Modern sharks are known for their cartilaginous skeletons, but a new study has revealed a surprising "missing link" to more bony ancestors.
The team from Flinders University describes in the journal PLOS ONE a rare fossil discovered in 2005 in Western Australia, dating back to the Devonian Period about 380 million years ago. Detailed CT scanning has now shown that the 3-D skeleton contains trace amounts of calcified bone as well as cartilage.
The fossil is believed to represent a shark caught in a transitional evolutionary stage between a more bony frame and modern-day cartilaginous skeleton.
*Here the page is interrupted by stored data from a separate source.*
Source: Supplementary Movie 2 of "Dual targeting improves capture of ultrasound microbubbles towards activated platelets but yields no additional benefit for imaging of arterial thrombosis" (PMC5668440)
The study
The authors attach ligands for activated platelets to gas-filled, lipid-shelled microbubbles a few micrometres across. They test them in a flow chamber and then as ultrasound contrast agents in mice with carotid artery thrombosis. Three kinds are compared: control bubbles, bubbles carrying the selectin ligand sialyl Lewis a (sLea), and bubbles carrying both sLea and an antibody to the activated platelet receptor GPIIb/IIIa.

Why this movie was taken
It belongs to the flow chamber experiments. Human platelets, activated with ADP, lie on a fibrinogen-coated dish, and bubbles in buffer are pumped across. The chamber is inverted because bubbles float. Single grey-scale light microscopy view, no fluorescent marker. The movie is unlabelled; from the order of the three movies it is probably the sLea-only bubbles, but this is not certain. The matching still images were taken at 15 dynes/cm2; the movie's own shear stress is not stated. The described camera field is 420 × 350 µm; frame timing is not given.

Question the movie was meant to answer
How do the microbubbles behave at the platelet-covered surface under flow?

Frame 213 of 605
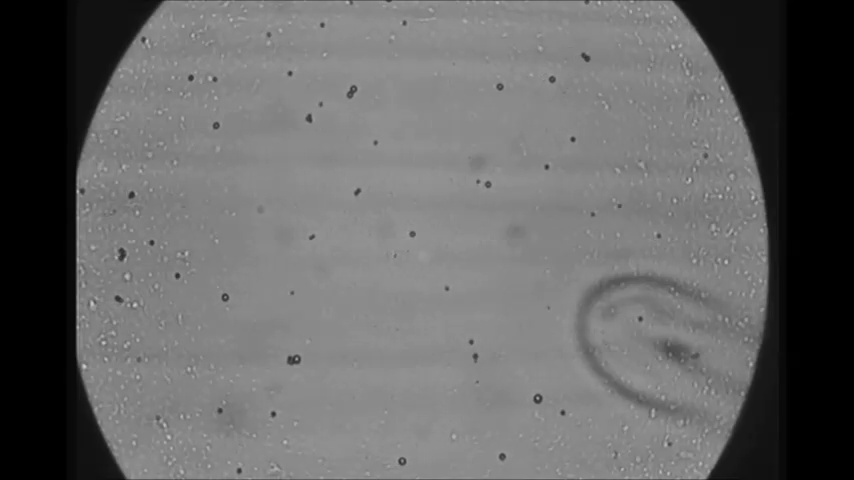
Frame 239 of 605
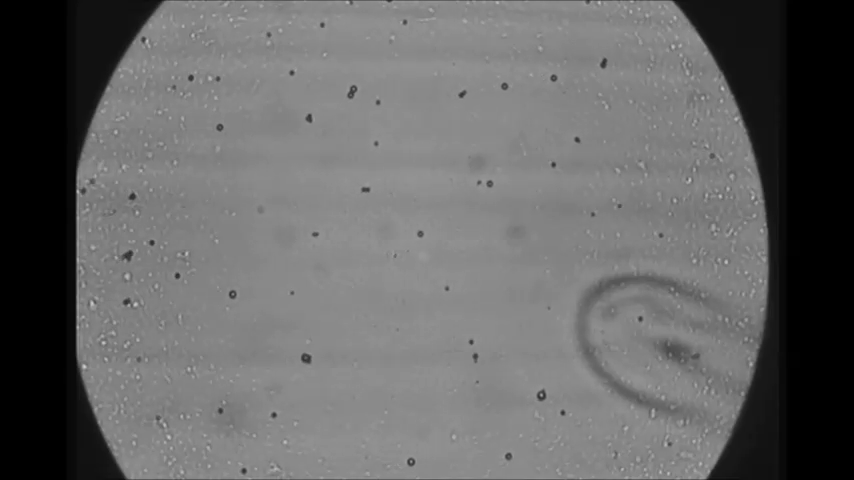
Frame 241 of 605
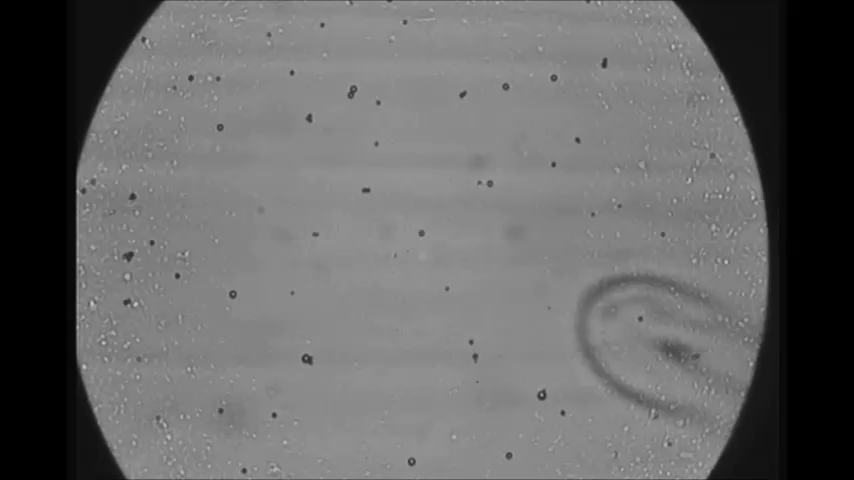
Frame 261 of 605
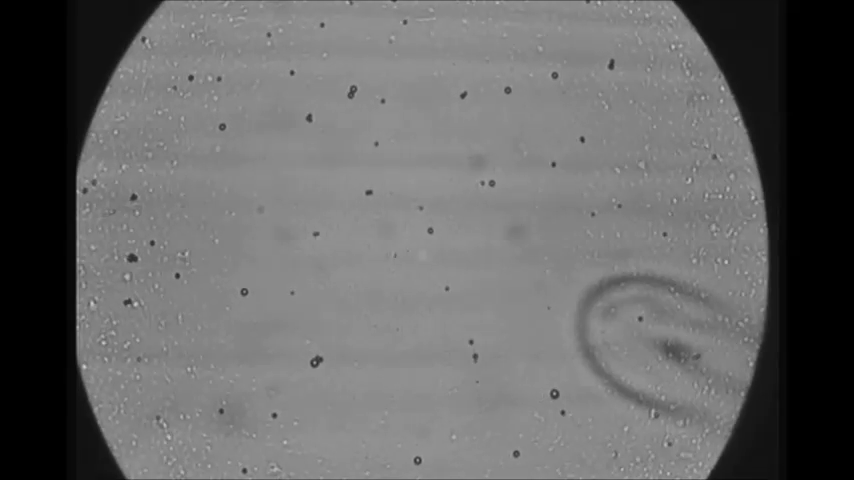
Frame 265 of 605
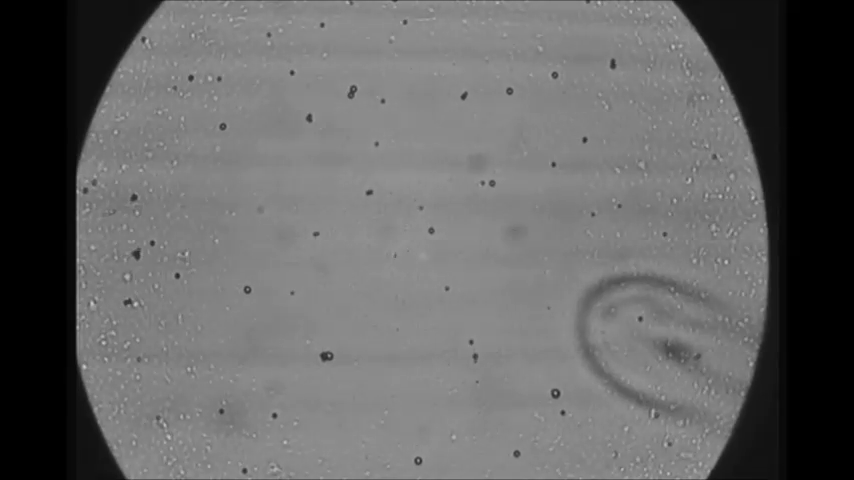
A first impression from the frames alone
A bubble held for about 100 frames starts to creep, and shifts sideways, once a tumbling clump touches it. Seen in frames: the single is almost motionless from about frame 175 to 278. The clump reaches it around frame 278 and travels past it until about frame 399. The single then leaves its site by frame 295. It creeps several of its own diameters downstream by frame 605 and shifts more than one diameter across the stream. It keeps creeping after the clump has moved away, while the nearby reference single stays fixed throughout. Established: bonds under shear can be ruptured by added load. Inference: a collision, or the clump's disturbed wake, may break a few load-bearing contacts and turn firm arrest into creep, so bubble crowding would itself limit retention. The notes did not single out this change of state.

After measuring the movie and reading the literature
A stuck bubble creeps after a near miss
One nearly stopped microbubble on a platelet-coated surface began a stop-and-go creep as a tumbling clump passed close by, but no contact was visible, and too few such passes exist to tell this from the restarts that undisturbed bubbles make by themselves.

The test this claim needs cannot be run here: many arrested bubbles touched, nearly touched or left alone, at known frame rate, shear and ligand. What follows concerns one bubble.

It arrives at frames 161-163, settles, and moves only about 1 px over 185-275. A tumbling clump swings toward it at 261-269. It shifts half a pixel by 281, takes a clear step at 283, and by the end has gone about four diameters downstream and one and a half across. A nearby single stays fixed to within a tenth of a pixel, which excludes drift.

'Touches' is not supported. In every decoded frame a strip of normal background, about half a bubble diameter wide, separates clump and single. A pair that does meet reads as merged, though it also reads the same small gap in one frame between merged ones, so brief contact in undecoded frames remains possible. The first step goes slightly toward the clump's side; steps away come at 301 and 361. The motion is jump and pause, as in many bubbles in the field.

Does the pass matter? Undisturbed arrested bubbles restart in 18 of 226 windows. After approach 2 of 9 moved, the index case included, and 1 of 8 without it. This neither shows nor excludes an effect. Shorter windows lean toward one (2 of 16 against 12 of 459, p=0.08). Single hits in the other movies also lean that way (pooled p=0.012), but I set them aside after inspection as tracking errors. Ordinary stop-and-go leads, with a flow disturbance from the clump as main rival. Bonds and flow were not measured.

Visible contact is a separate matter. Both contacts examined were followed by motion: a doublet here at frame 421 onward, and in Movie 3 a clump still to about 1 px until touched at 183-189, which moves from about 250 and slows once overtaken. Against a simple reading, the doublet had restarted once before with no near neighbour, and the Movie 3 clump waited some sixty frames. Two events found after the fact do not show cause, and nothing here measures retention.

The source paper reports slow rolling and arrest, and Figure 2f plots firm adhesion; the passages and panels seen do not treat encounters. The nearest paper opened shows microjumps and sideways pivots in neutrophils rolling on P-selectin when tethers break. The event is thus a known kind of motion seen in a bubble; only the possible role of a passing neighbour is left open.

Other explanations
1. Close-range flow disturbance adds load and breaks bonds without contact (about 30%). For: two close passes, each followed by a step. Against: of the other 8 approaches in this movie 7 were not followed by motion (one target counted twice), and the one that was involved visible contact. Flow was not measured.
2. Direct contact or an unseen link (about 10%). For: both visible contacts examined by eye were followed by motion (2 of 2, not a systematic count): the doublet at frame 421 onward, and the Movie 3 clump, still to about 1 px over frames 3-177, touched at 183-189, moving from about 250, slowing once overtaken near 450. Against: no contact seen here; the doublet had also restarted earlier with its nearest neighbour over 40 px away; the Movie 3 clump stayed put for about 60 frames after contact.
3. Drift, splice, keyframe or tracking swap (under 5%). Against: fixed reference, unbroken track, no collective jump.

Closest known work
Nearest: PMC4928115 (passages opened), neutrophils rolling on P-selectin make forward microjumps when a load-bearing tether breaks and pivot sideways when an off-centre tether takes the load. Same: jumps, pauses and cross-stream shifts without a neighbour. Differs: cells with membrane tethers, not lipid-shelled bubbles. Left as new: only a possible link between a passing neighbour and the restart, not shown here.
PMC3281875 (passages opened): local shear and drag on adherent cells depend on a neighbour's position. Differs: cells; capture rather than release.
PMC5668440 (source, passages and Figs 1-2 opened): same bubbles, rolling and arrest; no encounter analysis seen.
PMC7013535 (listing only, not opened): catch-bond rolling model.
No paper on targeted microbubbles knocked loose by others appeared in these limited title-and-abstract searches.

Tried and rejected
Release by static neighbour distance: near 1/52, far 12/481, p=1.0; counting the index case as near gives 2/53 against 11/480 in effect, p=0.38. First approach test skipped the index case through window stepping, rebuilt in a check. Measurements that favoured an effect: Movie 3 1/1 against 16/385 (p=0.04), Movie 1 1/1 against 2/135 (p=0.02), pooled without index 3/10 against 36/746 (p=0.012) and main plus Movie 3 2/8 against 34/611 (p=0.09). I set these aside because in Movie 3 the measured 2.7 px was two blobs merging while the target sat in place (it did move later), and the Movie 1 view shows debris and blurred passing bubbles, with a track that jumps and returns. This exclusion was made after seeing the result. First detector run gave no output, replaced in a check.

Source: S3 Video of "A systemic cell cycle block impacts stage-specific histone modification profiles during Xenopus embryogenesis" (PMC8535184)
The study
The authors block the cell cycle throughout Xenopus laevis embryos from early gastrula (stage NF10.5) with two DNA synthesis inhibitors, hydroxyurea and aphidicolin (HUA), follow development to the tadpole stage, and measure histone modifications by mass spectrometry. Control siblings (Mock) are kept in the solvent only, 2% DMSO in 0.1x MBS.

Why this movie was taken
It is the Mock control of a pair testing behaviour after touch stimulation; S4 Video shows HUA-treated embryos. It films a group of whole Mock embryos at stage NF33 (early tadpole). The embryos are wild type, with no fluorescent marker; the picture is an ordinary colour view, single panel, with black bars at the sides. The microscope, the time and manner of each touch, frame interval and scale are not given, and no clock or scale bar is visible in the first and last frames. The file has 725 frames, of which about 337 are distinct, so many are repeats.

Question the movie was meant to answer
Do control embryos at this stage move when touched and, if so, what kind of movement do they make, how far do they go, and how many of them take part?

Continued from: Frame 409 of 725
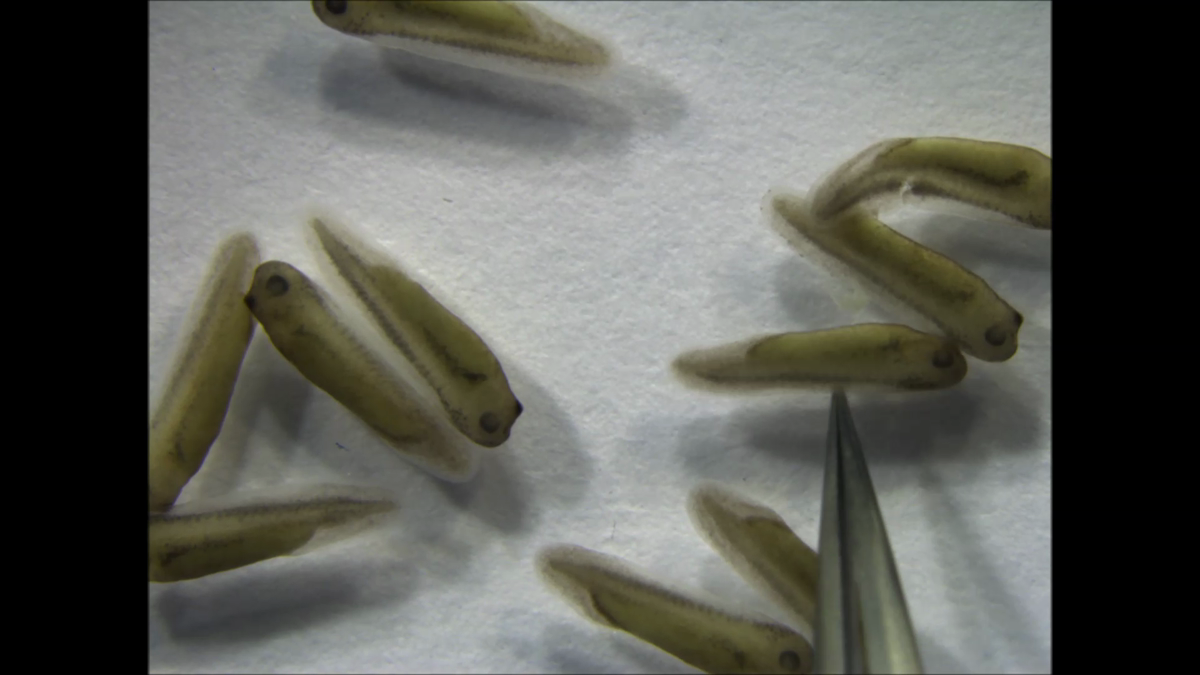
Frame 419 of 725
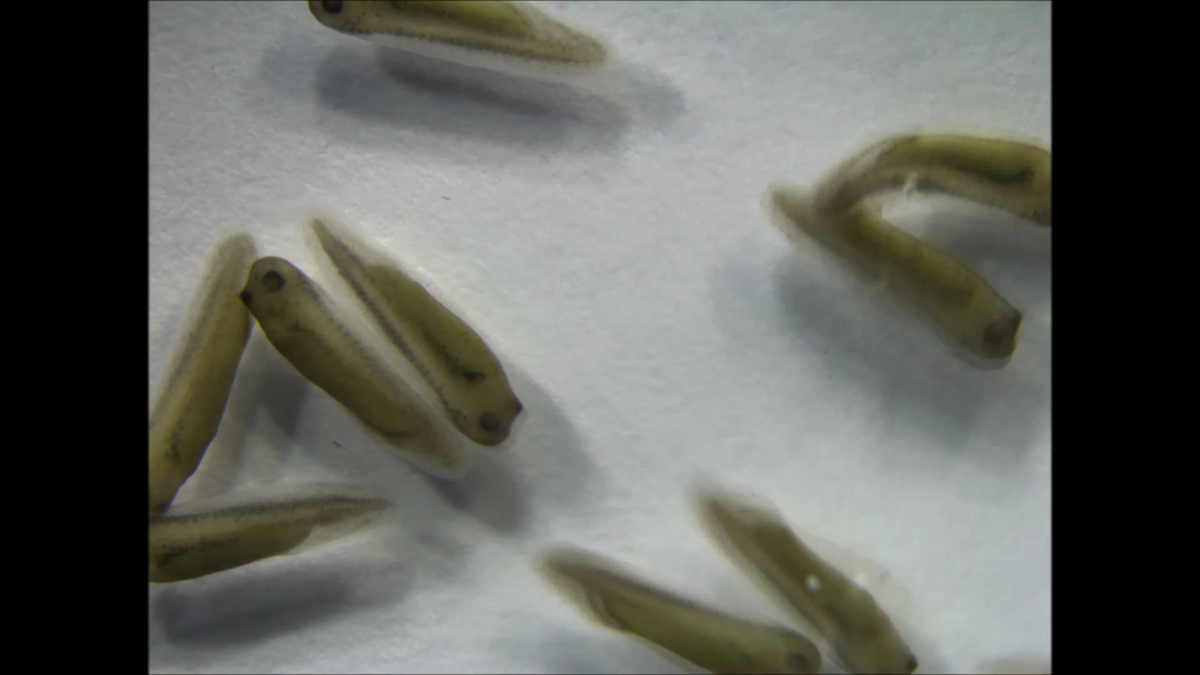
The horizontal embryo's touch circuit has now fired, and the animal escapes by swimming. Within two frames of still lying straight, its body folds around the tip, head swung back toward the forceps. Two frames later the head and trunk are straight and advancing, with the sharp bend now near the tail. That tailward shift fits myotomes contracting in sequence from head to tail, probably after Rohon-Beard endings in the trunk skin were excited. Two frames after that, still on the same heading, the whole body is a C open to the opposite side. The contracting side has therefore probably switched, as alternating swimming requires, unless the animal rolled in between; it must have rolled upright at the start, so which side led is unclear.

It passes alongside the forceps, against the direction of their push, reaching the lower edge with its tail curved and leaving view within about ten frames. This makes active propulsion much likelier than displacement; the slight head shift noted earlier may have been the response starting.

Its close neighbour stays put, so excitation remains confined to the touched animal. Nine embryos remain; the lower-right one's altered outline is probably refraction as the forceps leave the water.

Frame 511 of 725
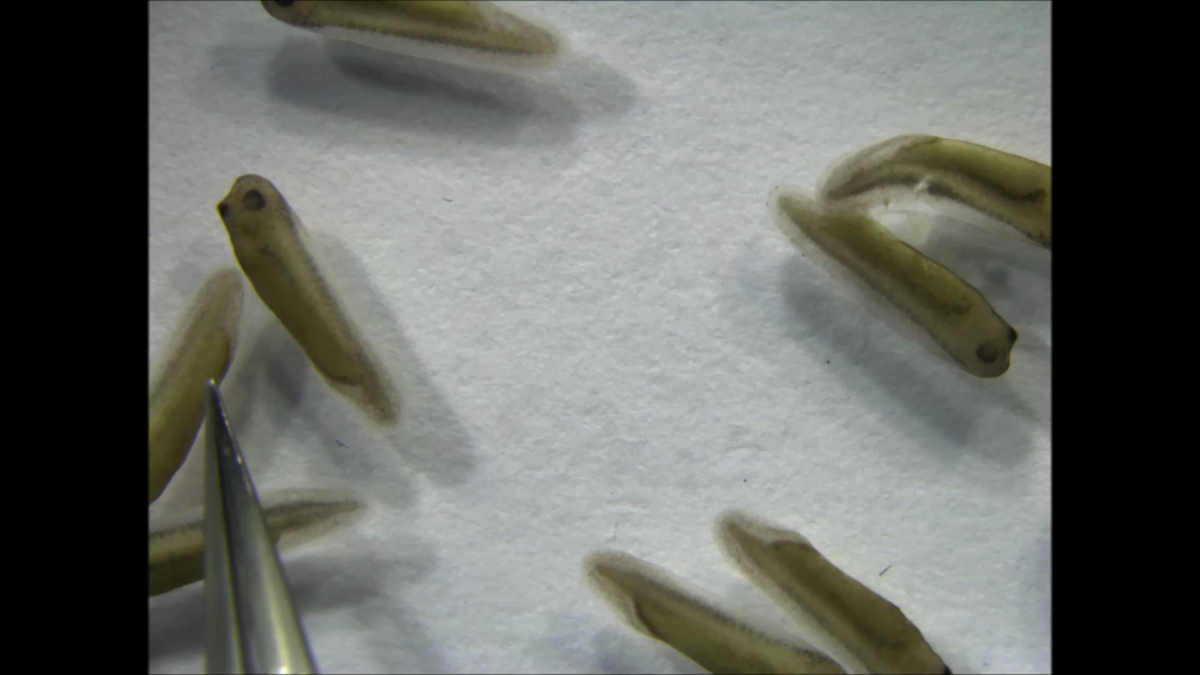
The touch circuit has fired in another embryo, the one in the left-central pair with its head toward the lower right. It lay straight while the tip rested just behind its eye. Then within two frames it was lifted off its line and balled up, and two frames later its head and trunk had dived across its neighbour with the tail curled tightly behind. The tail then smeared as it swam headward over the lower-left embryo and out of the field, about ten frames after lying still. A tight flexion followed by a swimming stroke is the same sequence seen after trunk touches. Touch at the head-trunk boundary could have excited trigeminal or anterior Rohon-Beard endings. This is the animal that bent briefly early on and then settled, so its circuit can drive full escape.

Its neighbour pivoted but stayed straight as the fleeing animal brushed across it. Earlier, a blurred swimmer had entered from the lower edge, lingered at that neighbour's tail, then swum off over another embryo to the lower-right corner, rousing neither; a passing body is not always an adequate stimulus. It may be the horizontal embryo looping back, which would mean its rhythm was still running.

Eight embryos remain. Several have slid slightly without bending, as stirred water would move them. The forceps now lie against the left-edge embryo's flank, with no contraction yet.

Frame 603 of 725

This adds to growing evidence that sharks are less primitive creatures than scientists previously believed.
"Our shark more or less nails that theory, because here we have a heavily mineralized type of cartilage in the skeleton, which contains remnant bone cells," Professor John Long, a paleontologist at Flinders University, said in a blog post. "It's almost a missing link condition showing that early sharks had a lot more bone in their skeleton, and that just before modern sharks evolved they lost the bone, with only the soft cartilage remaining."
It was long thought that sharks and rays, because they have a cartilaginous skeleton, were part of a primitive evolutionary pathway, and that more bony fish were the advanced species. But it appears that the opposite may be true.
According to Long, sharks from the Devonian Period are not well known and most research is based on fossilized teeth. Their shark (found in the Gogo Formation in Western Australia, which was once a tropical reef), on the other hand, is rare because of how complete it is, and therefore paints a better picture of modern sharks' evolutionary past.
"This is a partial articulated skeleton, with the jaws and shoulder and all the teeth and scales, but best of all, we have acid-etched the fossils out of the rock, so they are three-dimensional, uncrushed and perfect. It's the first time a shark of that age has been prepared in that manner," Long said.
The authors conclude from their remarkable discovery that sharks may be "more evolutionarily derived," and are likely to be descended from bony ancestors.